§ Exercise:
Scan the records for "imaging". Show the matching lines.

[Data items]
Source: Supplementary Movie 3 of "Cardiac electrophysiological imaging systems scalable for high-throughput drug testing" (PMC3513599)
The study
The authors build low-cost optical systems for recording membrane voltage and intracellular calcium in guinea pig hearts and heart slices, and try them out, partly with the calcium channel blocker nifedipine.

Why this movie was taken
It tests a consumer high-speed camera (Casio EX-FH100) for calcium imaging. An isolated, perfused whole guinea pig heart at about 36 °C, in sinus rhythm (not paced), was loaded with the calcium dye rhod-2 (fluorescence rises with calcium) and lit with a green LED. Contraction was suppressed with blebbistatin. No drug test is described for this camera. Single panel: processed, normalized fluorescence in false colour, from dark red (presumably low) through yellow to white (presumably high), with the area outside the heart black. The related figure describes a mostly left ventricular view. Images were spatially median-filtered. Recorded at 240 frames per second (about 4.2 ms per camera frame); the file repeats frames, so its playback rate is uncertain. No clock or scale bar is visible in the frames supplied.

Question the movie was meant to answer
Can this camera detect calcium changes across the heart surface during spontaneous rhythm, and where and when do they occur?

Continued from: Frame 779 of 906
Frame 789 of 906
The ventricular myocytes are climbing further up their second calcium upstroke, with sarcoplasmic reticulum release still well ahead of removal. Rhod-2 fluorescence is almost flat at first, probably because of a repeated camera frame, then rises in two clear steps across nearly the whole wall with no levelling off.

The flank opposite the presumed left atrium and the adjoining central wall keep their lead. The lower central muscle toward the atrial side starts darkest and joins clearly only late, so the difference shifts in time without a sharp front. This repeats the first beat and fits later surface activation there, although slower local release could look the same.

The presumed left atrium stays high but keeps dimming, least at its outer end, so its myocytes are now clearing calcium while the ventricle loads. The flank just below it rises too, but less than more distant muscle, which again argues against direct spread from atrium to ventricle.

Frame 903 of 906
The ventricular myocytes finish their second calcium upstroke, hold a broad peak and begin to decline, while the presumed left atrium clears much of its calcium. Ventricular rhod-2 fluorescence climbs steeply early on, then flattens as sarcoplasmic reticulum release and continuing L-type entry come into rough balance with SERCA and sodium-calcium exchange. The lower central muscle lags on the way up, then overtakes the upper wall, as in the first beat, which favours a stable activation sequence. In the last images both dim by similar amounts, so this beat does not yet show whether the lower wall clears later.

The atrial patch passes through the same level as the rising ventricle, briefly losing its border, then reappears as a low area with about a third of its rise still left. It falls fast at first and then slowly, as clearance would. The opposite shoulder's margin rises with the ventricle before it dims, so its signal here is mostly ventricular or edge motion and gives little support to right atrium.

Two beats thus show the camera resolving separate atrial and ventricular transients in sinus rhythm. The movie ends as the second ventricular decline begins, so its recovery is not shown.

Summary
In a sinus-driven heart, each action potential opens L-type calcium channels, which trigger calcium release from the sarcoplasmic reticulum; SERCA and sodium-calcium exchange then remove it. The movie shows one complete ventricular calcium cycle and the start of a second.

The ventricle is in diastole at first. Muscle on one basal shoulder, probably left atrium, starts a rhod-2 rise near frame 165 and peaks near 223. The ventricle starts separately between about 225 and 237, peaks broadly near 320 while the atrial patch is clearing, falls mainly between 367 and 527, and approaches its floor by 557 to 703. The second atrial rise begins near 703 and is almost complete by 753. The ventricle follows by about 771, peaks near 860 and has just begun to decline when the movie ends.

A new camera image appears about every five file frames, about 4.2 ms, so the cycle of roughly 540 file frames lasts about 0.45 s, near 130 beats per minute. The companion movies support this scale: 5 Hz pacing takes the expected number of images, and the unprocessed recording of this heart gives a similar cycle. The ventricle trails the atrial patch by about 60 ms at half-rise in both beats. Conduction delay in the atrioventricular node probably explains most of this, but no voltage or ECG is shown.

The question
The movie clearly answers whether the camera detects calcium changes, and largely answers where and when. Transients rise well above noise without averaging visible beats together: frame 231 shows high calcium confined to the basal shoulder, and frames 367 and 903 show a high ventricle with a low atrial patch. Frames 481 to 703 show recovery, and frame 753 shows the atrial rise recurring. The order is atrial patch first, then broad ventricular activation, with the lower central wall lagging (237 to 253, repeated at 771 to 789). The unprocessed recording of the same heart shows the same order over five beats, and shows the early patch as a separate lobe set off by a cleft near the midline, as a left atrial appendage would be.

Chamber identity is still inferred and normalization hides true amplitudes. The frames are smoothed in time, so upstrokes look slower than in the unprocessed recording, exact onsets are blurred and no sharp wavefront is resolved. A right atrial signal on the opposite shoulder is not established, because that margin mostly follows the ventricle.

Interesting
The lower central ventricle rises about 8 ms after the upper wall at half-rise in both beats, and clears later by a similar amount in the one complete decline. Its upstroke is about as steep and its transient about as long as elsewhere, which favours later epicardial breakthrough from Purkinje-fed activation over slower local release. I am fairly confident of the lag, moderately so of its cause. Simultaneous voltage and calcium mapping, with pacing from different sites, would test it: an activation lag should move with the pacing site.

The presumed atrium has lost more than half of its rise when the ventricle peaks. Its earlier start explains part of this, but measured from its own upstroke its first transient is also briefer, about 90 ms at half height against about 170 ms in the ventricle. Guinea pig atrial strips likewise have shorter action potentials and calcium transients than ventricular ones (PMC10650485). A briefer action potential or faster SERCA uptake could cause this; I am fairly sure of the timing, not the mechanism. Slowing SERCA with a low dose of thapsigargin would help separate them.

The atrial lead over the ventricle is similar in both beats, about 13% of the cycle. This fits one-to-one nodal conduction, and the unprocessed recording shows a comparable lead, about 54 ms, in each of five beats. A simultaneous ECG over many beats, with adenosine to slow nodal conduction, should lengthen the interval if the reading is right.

§ Response area:
Source: Supplementary Movie 3 of "Cardiac electrophysiological imaging systems scalable for high-throughput drug testing" (PMC3513599)
It tests a consumer high-speed camera (Casio EX-FH100) for calcium imaging. An isolated, perfused whole guinea pig heart at about 36 °C, in sinus rhythm (not paced), was loaded with the calcium dye rhod-2 (fluorescence rises with calcium) and lit with a green LED. Contraction was suppressed with blebbistatin. No drug test is described for this camera. Single panel: processed, normalized fluorescence in false colour, from dark red (presumably low) through yellow to white (presumably high), with the area outside the heart black. The related figure describes a mostly left ventricular view. Images were spatially median-filtered. Recorded at 240 frames per second (about 4.2 ms per camera frame); the file repeats frames, so its playback rate is uncertain. No clock or scale bar is visible in the frames supplied.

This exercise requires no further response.